Furthermore, we see that cost-effectiveness of innovation is very high on the agenda, not only in the Netherlands, but also in most of the countries we are implanted in. In this regard, value-based products and patient-reported outcomes of our innovations become absolutely crucial. Nevertheless, maintaining affordability and carefully considering the economic cost of potential new products is also extremely important. Once again, our international presence is our best asset to calibrate this affordability objective to very varied economic contexts, from India, where out-of-pocket payments represent 80% of the total healthcare total spending, to the UK, where the NHS offers a very comprehensive reimbursement scheme.

In this global perspective, where are your main strategic objectives for the upcoming five years?

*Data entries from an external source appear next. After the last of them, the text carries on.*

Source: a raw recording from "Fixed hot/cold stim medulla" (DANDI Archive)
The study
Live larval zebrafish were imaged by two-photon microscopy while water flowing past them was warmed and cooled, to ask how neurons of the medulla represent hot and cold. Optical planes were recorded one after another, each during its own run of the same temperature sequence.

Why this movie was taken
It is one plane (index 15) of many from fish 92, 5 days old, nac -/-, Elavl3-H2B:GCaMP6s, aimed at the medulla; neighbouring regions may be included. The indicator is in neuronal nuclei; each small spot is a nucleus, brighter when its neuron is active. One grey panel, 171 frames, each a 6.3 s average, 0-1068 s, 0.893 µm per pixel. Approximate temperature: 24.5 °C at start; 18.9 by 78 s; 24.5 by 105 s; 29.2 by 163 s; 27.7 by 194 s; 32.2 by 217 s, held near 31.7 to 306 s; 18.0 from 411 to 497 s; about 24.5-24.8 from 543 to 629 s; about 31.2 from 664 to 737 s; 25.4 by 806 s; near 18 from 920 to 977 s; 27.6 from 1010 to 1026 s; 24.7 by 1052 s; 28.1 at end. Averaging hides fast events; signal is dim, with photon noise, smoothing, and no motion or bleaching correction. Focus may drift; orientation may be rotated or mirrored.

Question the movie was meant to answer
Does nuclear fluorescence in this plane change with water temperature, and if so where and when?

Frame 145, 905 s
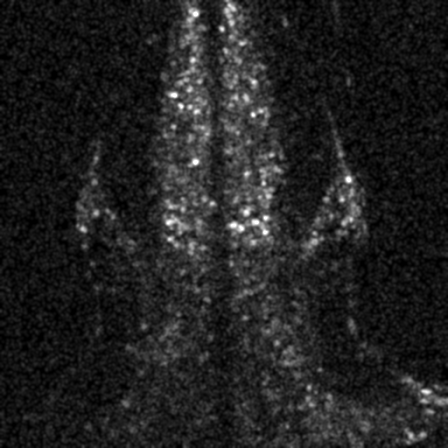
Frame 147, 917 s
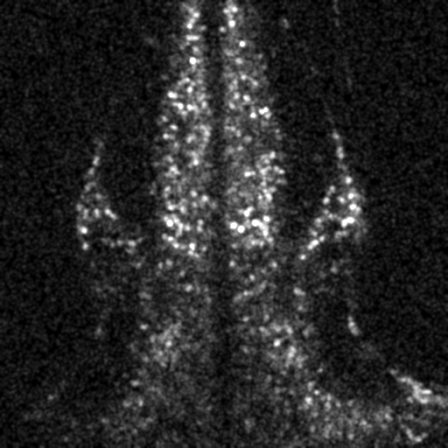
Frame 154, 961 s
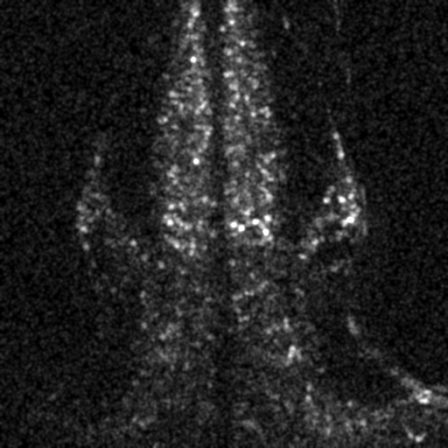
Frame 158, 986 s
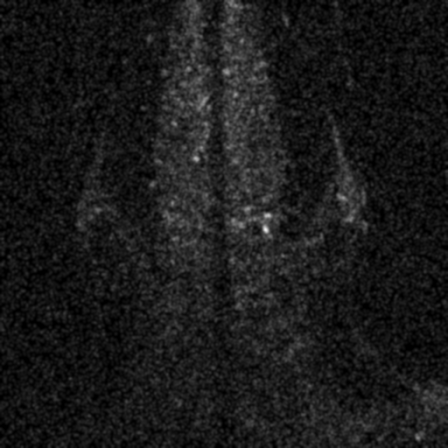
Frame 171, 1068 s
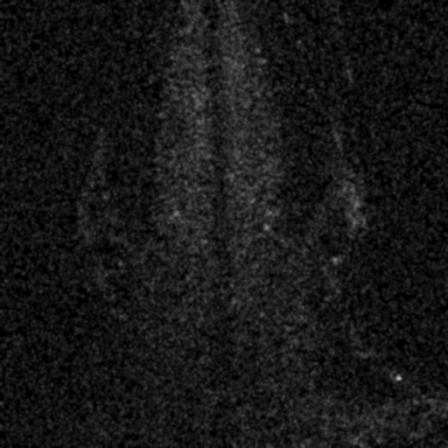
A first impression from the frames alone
Cold-recruited population shuts off as warming starts, while the water is still as cold as when it was active. Seen in frames: both columns are still full of bright nuclei at 974 s (18 °C), but at 986 s they are nearly uniform and dim, with the water only about 20-21 °C. At 905-911 s, cooling through about the same temperature, the same tissue holds many bright nuclei. The first cooling shows the same turn: dimming by 82 s and near baseline by 94 s, at about 22 °C. Inference: output depends on direction or history, not temperature alone. Warming may inhibit cold neurons, or adaptation during the hold may lower their threshold so that a small warming silences them. The first cooling had no hold, so adaptation alone explains that case poorly. A smooth cold threshold seen through a slow nuclear indicator should lag into warming rather than shut off early. The roughly 3 µm slide on warming and uncertain water temperature at the fish are the main confounds.

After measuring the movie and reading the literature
Cold-driven brain activity fades before rewarming ends it
In young zebrafish most nuclei that light up when the water cools have already faded while it stays cold, so their quick dimming on rewarming is not by itself evidence of a special 'warming' off-switch.

Tests that would settle this cannot be run here: no axial reference, no temperature at the fish, no slow-warming or small-step stimulus. What follows is limited to six recordings from three fish.

Seen: cooling to 18 °C lights up most detectable nuclei, and warming ends the signal within a few frames (177 at 974 s, 130 at 980 s, 85 at 986 s). The reader's sheet skipped 980 s, which made the turn look sharper. At frame 158 the water was already 3-4 °C above the hold, so 'still as cold' is not correct.

The signal had mostly faded earlier. In 250 of 259 cold nuclei here, and 1126 of 1334 across six movies, intensity late in the third hold was below its level at the peak. Comparing 986 s with 905-911 s compares an adapted population with a fresh one. In the first cooling, without a hold, nuclei in this plane are brighter on warming at 20-22 °C (100/130, 70/94, 50/64), the opposite of the claim; two other reliable recordings agree, two more have large image shift, and fish 72 does not agree.

Adaptation with lag, trained on the second episode, predicts the third warming turn (R2 0.83-0.93) better than a static threshold (0.20-0.54) in five usable movies; a warming term adds 0.01 in one and less than nothing in four. Against this reading: over the whole third episode static does as well in the main movie, and the warming term does better there (0.93 versus 0.86); held-out first episodes are often predicted poorly; the sixth movie fails; simple scaling holds in only 2 of 6 movies in episode 2. Sustained nuclei still show the claimed loop in 187 of 304, but a 5 s clock error reduces the main movie from 47/65 to 4/65.

Could the processing have made it? The 15-frame average spreads the turn over 6 s and hides its exact onset; smoothing mixes neighbours; missing motion correction allows focus change. In the main plane the nine non-cold nuclei dim with the cold ones, and other3 does not separate them; four movies do. None of this creates a fade over tens of seconds at constant temperature in six movies, although slow focus drift could contribute.

Nearest known work is PMC8996001, a broad cold calcium rise in larval hindbrain that falls on rewarming. What is left as new is the fade during an 18 °C hold and its consequence for matched-temperature comparison. The mechanism, including whether the rise is firing or calcium handling, is untested. Adaptation plus lag is my choice at about 70%.

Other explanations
1) Active silencing by warming / direction coding, about 15%. For: nuclei chosen as sustained on episode 2 alone still show cool>warm in episode 3 in 187 of 304 (main 47/65, other2 21/47, other3 22/35, other4 50/63, other5 15/48, other6 32/46); residual faster fall in main; warming term better for main's whole episode 3. Against: with a -5 s clock offset main falls to 4/65; no consistent gain from the term in the warming window; no-hold loop reversed in main. A slow-warming or small-step test is needed and cannot be run here.

2) Static threshold plus slow indicator, about 4% alone. For: fits episode 3 alone at R2 0.85-0.96 in five movies and predicts episode 1 at 0.80-0.92 in other2, other4 and other6 when trained on episode 3. Against: cannot fade at constant 18 °C; 0.34-0.76 on episode 2.

3) Focus shift, about 6% as main cause. For: shift follows temperature; in main the 9 non-cold nuclei dim as much as cold ones (median ratio 0.60 vs 0.55, 7/9 dim >20%), and other3 shows no separation (0.88 vs 0.89). Against: in other2, other4, other5, other6 non-cold medians are 0.90-0.95 and cold 0.65-0.73. Dimming >20% in the five other movies: 95/374 non-cold, 625/1075 cold. Some non-cold nuclei may be warm-driven, so this is an imperfect reference. Focus change in the main plane is therefore not excluded.

4) Clock/tissue temperature error, about 5% as sole cause: decides the sign of the loop in episode 3 but not the fade in the hold.

5) Non-specific cold calcium surge rather than sensory firing: about 35% as the nature of the rise (separate question); not separable here.

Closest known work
Nearest: PMC8996001 (opened, checks, passages and one 12,000-character section): 5-7 dpf elavl3:nls-GCaMP6s larvae, cooling to 11 °C gives a drastic calcium rise in pretectum and hindbrain which 'remained elevated' and dropped within 2 min after cold ended, slightly delayed relative to temperature; it also reports temperature-related drift. Left as new: at 18 °C the rise fades during the hold, and the matched-temperature loop depends on whether there was a hold.

PMC10310322 (opened, passages): H2B:GCaMP6s larvae with laser heating; adapting and derivative-like receptive fields, including a cooling-responsive cluster enriched in forebrain; scan stabilisation used against heating-induced expansion. Differs: heating, no 18 °C holds.

PMC7272120 (opened, passages): mouse cool-driven C-fibres suppressed by warming, with firing adapting to background. Different animal and level.

PMC4851551 (opened, passages): Drosophila cool cells rise on cooling and fall on warming. Different animal and level.

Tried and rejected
Registration first failed on a library argument and was rerun. In-sample fits (short optimisation, R2 static 0.44-0.69, rate 0.91-0.93, adapt 0.97-0.99, depression 0.90-0.93) were replaced by cross-episode prediction, which is weaker and mixed. Per-nucleus adaptation-loop correlation: rho -0.39, -0.26, -0.23 in other2, other3, other5 but 0.01, 0.05, 0.06 in main, other4, other6; not used as support. Sustained nuclei chosen within episode 3 show the loop in main, other4 and other6 but not in other2, other3, other5. Apparent decay at the turn mostly 4-12 s, with outliers to 26 s, has no independent indicator calibration. Duplicate frames and global dimming excluded.

Bringing meaningful innovations will always remain our core strategy and focus, while we will strive to realize the promise of value-based healthcare throughout the overall continuum of health. We also want to leverage the strengths we have been able to develop for patients to healthy people, within a mixed customer/patient approach based on a further digitalization of health. The next step for us is indisputably to empower people, not only patients, to help them take charge of their own health and well-being. Finally, our contribution should allow us to intervene at an earlier stage of the disease, moving from “reactive healthcare” to “pro-active health”.

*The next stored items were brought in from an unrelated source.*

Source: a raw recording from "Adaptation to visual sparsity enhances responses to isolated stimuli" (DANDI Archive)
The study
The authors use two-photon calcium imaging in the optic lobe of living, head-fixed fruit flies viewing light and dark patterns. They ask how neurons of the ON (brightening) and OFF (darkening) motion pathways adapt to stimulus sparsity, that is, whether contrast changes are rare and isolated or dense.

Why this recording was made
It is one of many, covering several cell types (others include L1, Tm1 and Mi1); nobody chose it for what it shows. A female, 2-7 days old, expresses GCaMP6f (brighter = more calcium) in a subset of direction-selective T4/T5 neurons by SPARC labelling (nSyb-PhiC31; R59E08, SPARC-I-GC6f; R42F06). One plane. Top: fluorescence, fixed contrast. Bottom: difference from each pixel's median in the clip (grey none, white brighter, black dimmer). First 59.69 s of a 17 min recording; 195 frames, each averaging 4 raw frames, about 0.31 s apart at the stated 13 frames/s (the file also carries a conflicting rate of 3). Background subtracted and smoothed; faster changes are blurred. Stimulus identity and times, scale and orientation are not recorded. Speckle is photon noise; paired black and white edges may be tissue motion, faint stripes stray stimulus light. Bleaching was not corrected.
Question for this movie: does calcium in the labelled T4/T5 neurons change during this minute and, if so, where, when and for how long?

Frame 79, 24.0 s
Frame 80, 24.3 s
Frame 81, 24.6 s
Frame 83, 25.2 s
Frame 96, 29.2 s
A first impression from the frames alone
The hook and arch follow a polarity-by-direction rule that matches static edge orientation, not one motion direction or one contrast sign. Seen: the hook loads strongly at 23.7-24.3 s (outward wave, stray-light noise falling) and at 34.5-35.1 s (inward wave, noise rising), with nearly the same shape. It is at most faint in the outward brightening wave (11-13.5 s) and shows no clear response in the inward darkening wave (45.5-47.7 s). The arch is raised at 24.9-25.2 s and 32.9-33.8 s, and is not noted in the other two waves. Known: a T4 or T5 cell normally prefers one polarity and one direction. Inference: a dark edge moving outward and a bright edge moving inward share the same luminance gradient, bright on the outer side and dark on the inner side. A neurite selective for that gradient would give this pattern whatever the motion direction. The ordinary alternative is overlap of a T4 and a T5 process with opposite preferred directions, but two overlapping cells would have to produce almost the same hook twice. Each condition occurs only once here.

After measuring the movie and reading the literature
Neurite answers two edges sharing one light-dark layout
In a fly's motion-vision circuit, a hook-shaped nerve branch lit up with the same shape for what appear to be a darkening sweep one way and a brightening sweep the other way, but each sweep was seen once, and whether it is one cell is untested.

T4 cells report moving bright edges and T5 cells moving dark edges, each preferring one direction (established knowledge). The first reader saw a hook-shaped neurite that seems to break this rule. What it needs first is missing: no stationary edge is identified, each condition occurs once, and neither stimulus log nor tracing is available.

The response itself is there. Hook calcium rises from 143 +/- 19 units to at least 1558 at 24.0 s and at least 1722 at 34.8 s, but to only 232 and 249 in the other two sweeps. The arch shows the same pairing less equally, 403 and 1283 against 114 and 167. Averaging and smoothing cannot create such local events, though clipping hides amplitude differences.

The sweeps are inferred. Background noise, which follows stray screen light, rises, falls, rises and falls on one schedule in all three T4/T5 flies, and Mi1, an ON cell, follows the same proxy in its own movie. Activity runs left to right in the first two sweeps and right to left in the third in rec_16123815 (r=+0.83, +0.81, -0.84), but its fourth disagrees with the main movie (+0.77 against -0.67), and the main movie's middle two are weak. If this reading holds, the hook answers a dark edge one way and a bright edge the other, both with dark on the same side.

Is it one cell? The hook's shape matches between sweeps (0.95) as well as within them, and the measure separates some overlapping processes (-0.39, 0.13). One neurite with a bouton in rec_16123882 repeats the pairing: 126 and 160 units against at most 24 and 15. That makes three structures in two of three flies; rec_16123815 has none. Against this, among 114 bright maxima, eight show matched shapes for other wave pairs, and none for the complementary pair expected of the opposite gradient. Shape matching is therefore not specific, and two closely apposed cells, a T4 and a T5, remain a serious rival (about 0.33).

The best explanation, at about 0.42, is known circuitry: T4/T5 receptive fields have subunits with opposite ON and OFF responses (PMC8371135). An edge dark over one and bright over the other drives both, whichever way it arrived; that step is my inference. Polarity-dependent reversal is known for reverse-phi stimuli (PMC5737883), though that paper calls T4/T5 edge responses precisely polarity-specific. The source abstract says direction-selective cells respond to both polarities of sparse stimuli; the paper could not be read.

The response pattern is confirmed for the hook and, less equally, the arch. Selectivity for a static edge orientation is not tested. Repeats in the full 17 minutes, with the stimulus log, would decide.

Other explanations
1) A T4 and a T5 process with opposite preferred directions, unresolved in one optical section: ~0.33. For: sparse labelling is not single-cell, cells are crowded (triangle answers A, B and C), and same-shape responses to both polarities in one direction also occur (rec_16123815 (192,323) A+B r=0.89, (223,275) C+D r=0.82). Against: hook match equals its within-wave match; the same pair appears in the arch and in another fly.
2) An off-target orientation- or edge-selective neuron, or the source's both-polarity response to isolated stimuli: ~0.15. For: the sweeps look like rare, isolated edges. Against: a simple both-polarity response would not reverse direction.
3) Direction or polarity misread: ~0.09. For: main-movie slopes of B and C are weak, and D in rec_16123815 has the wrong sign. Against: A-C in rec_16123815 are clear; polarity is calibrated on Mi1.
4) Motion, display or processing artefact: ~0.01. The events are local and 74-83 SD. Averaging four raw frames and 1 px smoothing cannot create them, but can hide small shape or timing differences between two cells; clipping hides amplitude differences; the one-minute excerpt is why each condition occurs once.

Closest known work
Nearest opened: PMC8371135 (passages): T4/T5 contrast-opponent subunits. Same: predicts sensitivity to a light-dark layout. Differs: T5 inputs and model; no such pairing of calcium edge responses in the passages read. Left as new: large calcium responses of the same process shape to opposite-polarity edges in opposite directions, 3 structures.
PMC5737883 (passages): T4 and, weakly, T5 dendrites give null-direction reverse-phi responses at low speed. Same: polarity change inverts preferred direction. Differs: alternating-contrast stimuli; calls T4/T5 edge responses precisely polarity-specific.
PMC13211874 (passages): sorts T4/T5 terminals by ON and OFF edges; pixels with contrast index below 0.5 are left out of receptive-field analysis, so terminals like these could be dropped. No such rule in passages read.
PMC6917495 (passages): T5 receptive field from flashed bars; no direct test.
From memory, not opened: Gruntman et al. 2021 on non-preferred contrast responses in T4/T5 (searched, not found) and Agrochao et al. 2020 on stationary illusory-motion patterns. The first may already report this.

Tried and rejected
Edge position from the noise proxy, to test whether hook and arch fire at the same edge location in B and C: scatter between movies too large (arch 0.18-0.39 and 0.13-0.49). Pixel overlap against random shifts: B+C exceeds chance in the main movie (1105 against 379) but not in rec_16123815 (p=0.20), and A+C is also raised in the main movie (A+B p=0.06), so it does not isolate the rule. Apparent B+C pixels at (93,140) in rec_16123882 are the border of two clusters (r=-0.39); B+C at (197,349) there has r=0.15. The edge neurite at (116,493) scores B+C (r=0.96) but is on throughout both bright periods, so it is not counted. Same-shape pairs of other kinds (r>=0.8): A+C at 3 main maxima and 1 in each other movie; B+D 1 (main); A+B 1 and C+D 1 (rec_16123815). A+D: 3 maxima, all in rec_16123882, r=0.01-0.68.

On a personal note, you have been part of Philips Research since 1998 and a Vice-President since 2007. Looking back on this already rich relationship, could you highlight one of your achievements that particularly showcases both your contribution to the company as well as Philips’ unique research spirit?

In terms of meaningful and life-changing innovations, our digital pathology solutions are particularly close to my heart. It is also a great proof point of our versatility, I mentioned earlier, and underscores the remarkable flexibility and adaptability of our researchers. When I joined Philips in 1998, I was heading a research group essentially focused on consumer electronics. One of the main application areas was data storage; particularly DVD/DVR and Blu-Ray technologies. When Philips decided to concentrate on healthcare at the beginning of the new millennium, we then had to change from a company that previously had a historical but relatively small presence in healthcare to the healthcare powerhouse that we are now.

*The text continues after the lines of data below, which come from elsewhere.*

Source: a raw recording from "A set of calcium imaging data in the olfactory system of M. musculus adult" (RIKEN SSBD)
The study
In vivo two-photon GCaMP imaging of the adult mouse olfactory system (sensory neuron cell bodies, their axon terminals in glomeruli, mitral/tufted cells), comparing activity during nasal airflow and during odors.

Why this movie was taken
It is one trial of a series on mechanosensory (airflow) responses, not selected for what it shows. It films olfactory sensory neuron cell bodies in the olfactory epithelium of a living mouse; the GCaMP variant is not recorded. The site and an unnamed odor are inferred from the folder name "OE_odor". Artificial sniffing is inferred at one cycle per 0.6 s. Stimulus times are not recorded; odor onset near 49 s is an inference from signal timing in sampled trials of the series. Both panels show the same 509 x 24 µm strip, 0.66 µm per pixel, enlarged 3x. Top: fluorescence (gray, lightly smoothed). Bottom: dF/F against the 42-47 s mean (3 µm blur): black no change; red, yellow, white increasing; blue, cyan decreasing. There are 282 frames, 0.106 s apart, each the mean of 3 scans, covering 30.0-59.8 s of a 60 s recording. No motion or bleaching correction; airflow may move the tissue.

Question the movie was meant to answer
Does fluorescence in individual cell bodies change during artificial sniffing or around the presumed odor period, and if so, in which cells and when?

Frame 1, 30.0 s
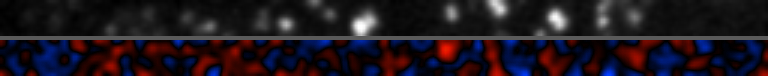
The olfactory sensory neurons appear to be near their resting calcium level, with no coordinated response across the strip. About a dozen rounded cell bodies stand out, a few much brighter than the rest. That spread could reflect GCaMP expression, resting calcium or depth, so brightness alone does not identify active cells. Relative to the later 42-47 s reference, the epithelium shows a weak patchwork of rises and falls that mostly ignores cell outlines, as expected from noise in dim tissue. One moderately bright soma right of centre coincides with a stronger positive patch, so its calcium may be slightly higher now, but a single frame cannot establish an event.

From other work, each mature neuron typically expresses one odorant receptor and extends cilia into the nasal mucus. Receptor activation raises cAMP, opens cyclic-nucleotide-gated channels and, with chloride efflux, depolarizes the cell; spiking then admits calcium into the soma, where GCaMP reports it. Some of these neurons also respond to airflow pressure, apparently through the same cascade.

The trial therefore asks whether individual somata follow the inferred 0.6 s sniff cycle, and which respond around the presumed odor onset near 49 s. Neighbours carrying different receptors should respond differently, whereas tissue movement would shift many together.

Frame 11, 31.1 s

At the beginning of this transition, we looked at the technological strengths developed for consumer electronics that could be ingeniously exploited within a healthcare context. In this effort, amongst others we leveraged the technology behind DVD and Blu-ray disc players to become the engine at the core of our recent digital pathology scanner, which is now able to produce a scan at a record speed and with an unprecedented resolution! I am extremely proud of our ability to successfully transform our cutting-edge knowledge in consumer electronics into meaningful and life-changing healthcare innovations.